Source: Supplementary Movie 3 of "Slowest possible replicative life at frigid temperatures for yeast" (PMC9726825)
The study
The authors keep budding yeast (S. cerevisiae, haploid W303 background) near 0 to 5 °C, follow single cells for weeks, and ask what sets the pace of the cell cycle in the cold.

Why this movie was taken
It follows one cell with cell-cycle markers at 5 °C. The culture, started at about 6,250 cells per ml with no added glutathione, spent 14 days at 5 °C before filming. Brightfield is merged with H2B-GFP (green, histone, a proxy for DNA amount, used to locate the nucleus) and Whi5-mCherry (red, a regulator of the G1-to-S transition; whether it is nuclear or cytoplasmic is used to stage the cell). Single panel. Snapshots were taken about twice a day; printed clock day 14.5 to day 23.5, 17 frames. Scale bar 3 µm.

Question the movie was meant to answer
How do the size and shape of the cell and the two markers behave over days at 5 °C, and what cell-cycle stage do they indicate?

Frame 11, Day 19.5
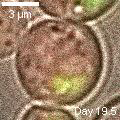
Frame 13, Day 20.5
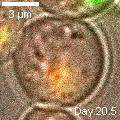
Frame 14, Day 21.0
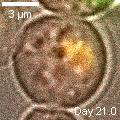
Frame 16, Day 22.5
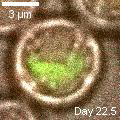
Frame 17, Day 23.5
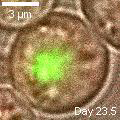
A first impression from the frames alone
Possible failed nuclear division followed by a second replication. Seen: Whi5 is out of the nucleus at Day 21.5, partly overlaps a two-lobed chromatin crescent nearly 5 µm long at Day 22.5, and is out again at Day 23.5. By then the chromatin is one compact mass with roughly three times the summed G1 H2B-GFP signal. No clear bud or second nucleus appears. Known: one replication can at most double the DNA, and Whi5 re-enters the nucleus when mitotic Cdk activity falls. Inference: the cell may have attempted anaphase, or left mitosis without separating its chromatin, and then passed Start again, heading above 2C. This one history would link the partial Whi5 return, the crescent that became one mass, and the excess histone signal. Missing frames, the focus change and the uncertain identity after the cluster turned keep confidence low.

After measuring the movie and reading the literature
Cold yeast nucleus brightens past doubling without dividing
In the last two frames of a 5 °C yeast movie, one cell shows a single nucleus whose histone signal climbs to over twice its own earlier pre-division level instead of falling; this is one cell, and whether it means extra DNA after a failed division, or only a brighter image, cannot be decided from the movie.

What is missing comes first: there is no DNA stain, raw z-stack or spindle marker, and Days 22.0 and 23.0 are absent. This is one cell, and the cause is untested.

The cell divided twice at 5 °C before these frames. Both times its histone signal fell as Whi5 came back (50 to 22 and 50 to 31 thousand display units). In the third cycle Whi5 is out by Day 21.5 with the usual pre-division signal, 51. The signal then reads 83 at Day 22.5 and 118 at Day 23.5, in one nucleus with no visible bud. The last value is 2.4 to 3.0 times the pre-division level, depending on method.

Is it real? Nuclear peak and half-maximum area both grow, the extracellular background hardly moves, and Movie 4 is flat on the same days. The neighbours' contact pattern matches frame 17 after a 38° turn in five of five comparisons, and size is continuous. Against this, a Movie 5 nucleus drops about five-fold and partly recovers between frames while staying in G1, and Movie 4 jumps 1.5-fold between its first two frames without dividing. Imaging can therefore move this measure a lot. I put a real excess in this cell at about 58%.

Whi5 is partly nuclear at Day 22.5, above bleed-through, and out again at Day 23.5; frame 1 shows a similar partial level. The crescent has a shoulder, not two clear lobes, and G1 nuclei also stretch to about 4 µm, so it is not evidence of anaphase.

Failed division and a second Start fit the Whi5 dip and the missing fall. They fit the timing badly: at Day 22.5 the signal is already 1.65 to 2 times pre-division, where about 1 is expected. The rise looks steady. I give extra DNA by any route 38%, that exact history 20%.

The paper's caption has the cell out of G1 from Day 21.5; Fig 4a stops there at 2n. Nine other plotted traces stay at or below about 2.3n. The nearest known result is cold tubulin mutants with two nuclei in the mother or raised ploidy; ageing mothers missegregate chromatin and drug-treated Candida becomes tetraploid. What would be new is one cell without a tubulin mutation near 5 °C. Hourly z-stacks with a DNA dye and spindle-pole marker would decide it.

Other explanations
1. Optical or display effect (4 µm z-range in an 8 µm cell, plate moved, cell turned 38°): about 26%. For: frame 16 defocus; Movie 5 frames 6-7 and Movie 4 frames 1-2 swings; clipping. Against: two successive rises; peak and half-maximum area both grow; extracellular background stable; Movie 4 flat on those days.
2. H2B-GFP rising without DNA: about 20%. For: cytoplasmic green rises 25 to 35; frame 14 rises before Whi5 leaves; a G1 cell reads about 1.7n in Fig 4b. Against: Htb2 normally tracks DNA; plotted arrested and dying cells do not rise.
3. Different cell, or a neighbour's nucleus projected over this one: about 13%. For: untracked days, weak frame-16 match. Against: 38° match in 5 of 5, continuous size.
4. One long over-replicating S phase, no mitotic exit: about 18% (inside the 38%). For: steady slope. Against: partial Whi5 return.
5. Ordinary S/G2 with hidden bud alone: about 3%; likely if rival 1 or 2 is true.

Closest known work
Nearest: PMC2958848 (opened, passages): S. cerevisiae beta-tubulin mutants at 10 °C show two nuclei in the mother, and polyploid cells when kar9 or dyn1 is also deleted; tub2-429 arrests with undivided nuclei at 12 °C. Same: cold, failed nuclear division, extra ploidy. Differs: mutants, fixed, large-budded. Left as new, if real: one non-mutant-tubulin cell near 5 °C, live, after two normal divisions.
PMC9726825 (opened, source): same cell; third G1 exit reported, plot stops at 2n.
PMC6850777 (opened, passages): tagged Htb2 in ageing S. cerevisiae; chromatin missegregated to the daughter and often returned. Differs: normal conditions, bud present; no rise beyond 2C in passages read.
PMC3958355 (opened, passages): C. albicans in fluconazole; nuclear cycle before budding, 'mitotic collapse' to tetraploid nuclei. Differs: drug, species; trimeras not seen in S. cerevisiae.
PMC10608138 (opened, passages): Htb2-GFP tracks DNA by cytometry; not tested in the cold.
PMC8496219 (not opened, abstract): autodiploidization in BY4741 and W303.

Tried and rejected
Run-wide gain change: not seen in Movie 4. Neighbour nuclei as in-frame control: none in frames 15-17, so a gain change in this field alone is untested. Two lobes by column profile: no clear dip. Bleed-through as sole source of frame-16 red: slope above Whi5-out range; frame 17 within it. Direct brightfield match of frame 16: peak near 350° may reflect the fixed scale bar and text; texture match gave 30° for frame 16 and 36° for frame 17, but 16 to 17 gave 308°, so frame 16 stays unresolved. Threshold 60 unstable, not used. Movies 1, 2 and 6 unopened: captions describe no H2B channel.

...

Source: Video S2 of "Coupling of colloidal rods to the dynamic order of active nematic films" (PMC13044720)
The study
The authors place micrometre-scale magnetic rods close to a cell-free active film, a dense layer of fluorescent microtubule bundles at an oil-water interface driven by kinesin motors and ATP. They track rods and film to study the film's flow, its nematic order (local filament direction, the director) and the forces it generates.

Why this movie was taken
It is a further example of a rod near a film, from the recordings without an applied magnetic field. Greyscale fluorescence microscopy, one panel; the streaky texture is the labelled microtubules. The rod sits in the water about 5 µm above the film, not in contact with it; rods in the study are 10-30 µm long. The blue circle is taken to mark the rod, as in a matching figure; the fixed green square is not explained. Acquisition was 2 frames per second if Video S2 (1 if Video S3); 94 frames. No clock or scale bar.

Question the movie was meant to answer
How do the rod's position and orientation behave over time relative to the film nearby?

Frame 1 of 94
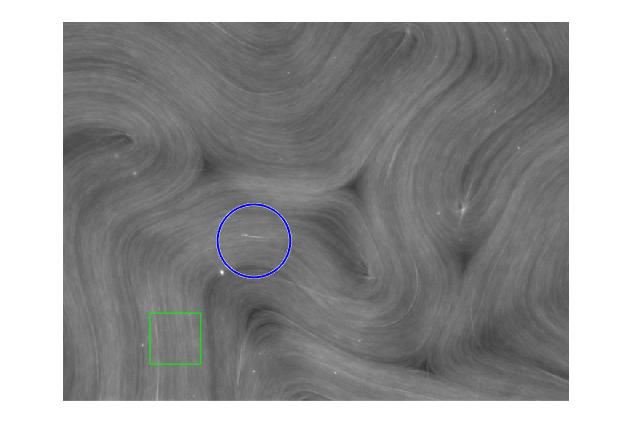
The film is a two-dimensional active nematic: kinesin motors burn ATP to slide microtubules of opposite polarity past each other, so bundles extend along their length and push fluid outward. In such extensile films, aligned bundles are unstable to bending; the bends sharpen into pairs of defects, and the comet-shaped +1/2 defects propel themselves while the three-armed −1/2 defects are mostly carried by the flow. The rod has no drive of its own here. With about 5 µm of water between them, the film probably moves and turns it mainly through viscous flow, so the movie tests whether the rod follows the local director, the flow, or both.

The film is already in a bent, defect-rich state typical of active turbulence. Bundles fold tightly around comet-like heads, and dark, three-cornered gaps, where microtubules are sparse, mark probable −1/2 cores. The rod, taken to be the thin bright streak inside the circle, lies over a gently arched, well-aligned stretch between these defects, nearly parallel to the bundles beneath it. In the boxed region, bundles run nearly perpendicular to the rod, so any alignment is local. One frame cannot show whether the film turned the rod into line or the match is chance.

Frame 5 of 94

==

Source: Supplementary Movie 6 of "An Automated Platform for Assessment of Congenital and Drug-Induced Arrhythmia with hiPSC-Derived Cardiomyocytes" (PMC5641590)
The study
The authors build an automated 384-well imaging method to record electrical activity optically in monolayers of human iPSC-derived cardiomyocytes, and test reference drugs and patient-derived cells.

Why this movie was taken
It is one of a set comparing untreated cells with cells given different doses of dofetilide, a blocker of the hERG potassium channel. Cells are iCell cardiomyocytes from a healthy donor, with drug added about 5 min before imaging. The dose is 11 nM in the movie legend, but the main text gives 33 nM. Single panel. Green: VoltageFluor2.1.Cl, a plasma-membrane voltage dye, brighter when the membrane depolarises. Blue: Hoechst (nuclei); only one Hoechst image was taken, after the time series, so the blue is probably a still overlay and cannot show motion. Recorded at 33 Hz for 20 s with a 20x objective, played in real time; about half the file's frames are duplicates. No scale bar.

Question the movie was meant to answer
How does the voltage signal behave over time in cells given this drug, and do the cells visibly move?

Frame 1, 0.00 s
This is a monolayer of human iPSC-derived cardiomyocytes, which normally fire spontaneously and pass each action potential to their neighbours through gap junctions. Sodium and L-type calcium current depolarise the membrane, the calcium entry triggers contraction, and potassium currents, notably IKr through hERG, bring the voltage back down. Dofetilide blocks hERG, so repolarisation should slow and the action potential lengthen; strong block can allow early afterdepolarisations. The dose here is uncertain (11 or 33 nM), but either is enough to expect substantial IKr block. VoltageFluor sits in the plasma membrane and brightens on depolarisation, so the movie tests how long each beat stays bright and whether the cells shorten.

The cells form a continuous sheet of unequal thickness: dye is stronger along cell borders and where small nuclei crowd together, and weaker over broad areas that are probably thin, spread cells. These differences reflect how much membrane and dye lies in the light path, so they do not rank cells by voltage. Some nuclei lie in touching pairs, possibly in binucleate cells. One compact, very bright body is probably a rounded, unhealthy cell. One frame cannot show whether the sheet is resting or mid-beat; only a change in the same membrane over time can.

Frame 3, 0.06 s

## Required work
Select and copy every line of the listing with the word "markers".

## Task output
It follows one cell with cell-cycle markers at 5 °C. The culture, started at about 6,250 cells per ml with no added glutathione, spent 14 days at 5 °C before filming. Brightfield is merged with H2B-GFP (green, histone, a proxy for DNA amount, used to locate the nucleus) and Whi5-mCherry (red, a regulator of the G1-to-S transition; whether it is nuclear or cytoplasmic is used to stage the cell). Single panel. Snapshots were taken about twice a day; printed clock day 14.5 to day 23.5, 17 frames. Scale bar 3 µm.
How do the size and shape of the cell and the two markers behave over days at 5 °C, and what cell-cycle stage do they indicate?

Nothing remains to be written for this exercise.